#### [Stored data entries]

<<<<

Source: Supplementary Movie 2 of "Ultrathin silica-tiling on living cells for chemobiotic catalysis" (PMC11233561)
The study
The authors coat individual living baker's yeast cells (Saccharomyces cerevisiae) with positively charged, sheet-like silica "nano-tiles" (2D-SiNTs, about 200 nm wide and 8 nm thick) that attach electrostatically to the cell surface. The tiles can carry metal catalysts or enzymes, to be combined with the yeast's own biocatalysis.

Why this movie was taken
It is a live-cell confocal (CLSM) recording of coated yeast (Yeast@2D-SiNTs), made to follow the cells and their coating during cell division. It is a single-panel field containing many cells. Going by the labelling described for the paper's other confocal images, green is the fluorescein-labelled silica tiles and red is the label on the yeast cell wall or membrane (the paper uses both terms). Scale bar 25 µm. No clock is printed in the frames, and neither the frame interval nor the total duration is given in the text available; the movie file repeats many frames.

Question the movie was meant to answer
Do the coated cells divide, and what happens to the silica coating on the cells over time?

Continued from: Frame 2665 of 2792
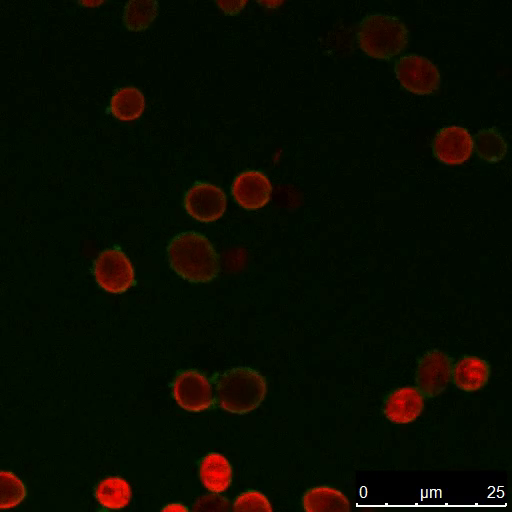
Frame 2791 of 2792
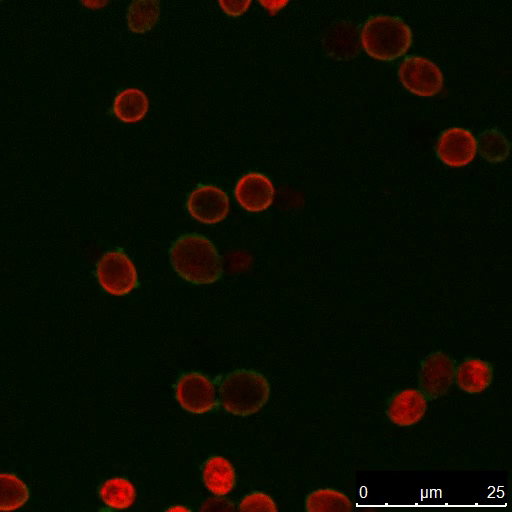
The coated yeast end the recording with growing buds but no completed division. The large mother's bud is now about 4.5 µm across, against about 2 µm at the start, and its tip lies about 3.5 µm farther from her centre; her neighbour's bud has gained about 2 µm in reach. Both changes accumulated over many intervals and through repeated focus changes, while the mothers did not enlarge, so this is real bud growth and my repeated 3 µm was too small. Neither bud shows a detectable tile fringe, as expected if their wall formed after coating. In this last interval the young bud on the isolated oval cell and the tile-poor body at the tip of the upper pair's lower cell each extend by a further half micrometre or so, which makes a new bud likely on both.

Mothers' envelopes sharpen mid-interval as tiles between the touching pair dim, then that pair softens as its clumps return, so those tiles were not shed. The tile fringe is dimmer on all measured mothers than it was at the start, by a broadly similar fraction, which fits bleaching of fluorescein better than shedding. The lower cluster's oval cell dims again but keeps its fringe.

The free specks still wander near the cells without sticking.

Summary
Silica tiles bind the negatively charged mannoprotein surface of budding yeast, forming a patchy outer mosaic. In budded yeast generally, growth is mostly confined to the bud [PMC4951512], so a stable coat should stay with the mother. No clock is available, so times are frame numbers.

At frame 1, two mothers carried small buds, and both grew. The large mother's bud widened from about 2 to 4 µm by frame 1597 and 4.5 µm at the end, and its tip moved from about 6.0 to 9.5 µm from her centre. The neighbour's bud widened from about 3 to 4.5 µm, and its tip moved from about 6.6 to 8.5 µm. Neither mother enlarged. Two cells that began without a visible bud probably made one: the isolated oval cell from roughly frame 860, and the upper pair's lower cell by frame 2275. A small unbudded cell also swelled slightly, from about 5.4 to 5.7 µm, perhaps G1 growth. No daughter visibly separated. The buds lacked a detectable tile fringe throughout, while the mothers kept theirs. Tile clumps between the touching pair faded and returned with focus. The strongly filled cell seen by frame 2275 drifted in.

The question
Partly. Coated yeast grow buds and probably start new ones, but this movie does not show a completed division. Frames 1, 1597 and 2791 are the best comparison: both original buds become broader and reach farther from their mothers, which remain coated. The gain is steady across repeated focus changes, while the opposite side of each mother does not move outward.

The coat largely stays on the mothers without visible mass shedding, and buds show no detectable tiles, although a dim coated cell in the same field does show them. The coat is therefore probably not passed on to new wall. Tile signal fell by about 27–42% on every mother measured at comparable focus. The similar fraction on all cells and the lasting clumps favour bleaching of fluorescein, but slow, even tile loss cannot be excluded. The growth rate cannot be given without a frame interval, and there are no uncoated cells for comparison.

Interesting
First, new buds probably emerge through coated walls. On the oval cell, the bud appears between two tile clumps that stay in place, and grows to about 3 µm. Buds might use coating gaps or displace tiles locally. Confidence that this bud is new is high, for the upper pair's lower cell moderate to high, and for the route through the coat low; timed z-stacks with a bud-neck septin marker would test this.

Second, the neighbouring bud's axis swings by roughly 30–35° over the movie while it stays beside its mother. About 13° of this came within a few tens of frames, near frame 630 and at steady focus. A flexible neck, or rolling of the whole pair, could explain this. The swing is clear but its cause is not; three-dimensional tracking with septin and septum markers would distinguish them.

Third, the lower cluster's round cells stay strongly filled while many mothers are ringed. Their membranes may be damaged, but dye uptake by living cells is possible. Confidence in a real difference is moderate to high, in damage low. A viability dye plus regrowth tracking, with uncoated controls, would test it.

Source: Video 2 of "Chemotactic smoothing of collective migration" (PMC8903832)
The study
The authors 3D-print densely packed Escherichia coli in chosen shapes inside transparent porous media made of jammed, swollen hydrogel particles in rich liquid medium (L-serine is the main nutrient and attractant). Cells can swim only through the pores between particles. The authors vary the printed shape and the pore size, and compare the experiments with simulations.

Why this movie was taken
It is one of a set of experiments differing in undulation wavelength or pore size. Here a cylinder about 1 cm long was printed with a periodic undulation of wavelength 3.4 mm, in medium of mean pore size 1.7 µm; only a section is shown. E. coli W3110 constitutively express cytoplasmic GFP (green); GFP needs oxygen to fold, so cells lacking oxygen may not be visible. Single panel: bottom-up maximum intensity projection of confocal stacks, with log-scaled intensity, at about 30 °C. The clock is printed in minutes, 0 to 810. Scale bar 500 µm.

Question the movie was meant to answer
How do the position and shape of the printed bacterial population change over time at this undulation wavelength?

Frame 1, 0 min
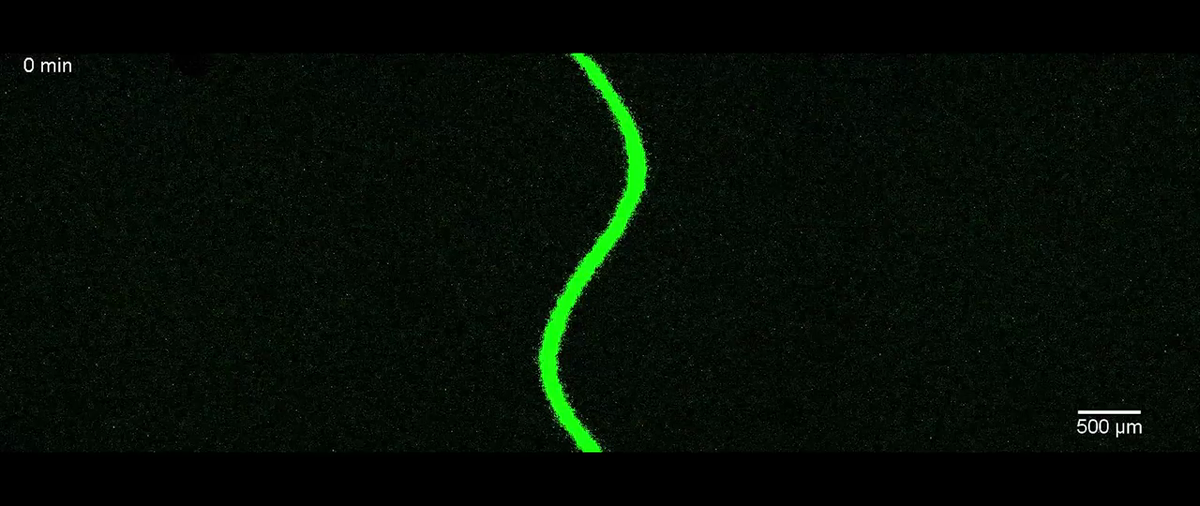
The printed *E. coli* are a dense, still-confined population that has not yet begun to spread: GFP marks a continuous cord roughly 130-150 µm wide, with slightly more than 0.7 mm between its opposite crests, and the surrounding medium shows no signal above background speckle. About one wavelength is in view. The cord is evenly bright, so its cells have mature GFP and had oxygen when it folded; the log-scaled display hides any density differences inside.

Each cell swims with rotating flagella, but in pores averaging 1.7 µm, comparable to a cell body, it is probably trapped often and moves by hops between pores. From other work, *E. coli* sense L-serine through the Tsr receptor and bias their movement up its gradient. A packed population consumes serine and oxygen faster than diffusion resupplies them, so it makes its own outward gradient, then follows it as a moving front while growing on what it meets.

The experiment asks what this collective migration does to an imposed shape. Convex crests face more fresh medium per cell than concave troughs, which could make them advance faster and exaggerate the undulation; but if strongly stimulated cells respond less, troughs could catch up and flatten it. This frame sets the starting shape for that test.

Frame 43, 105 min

>>>>

Search the entries for the word "SiNTs". Copy every line where it occurs.

#### [PROBLEM SOLUTION]
The authors coat individual living baker's yeast cells (Saccharomyces cerevisiae) with positively charged, sheet-like silica "nano-tiles" (2D-SiNTs, about 200 nm wide and 8 nm thick) that attach electrostatically to the cell surface. The tiles can carry metal catalysts or enzymes, to be combined with the yeast's own biocatalysis.
It is a live-cell confocal (CLSM) recording of coated yeast (Yeast@2D-SiNTs), made to follow the cells and their coating during cell division. It is a single-panel field containing many cells. Going by the labelling described for the paper's other confocal images, green is the fluorescein-labelled silica tiles and red is the label on the yeast cell wall or membrane (the paper uses both terms). Scale bar 25 µm. No clock is printed in the frames, and neither the frame interval nor the total duration is given in the text available; the movie file repeats many frames.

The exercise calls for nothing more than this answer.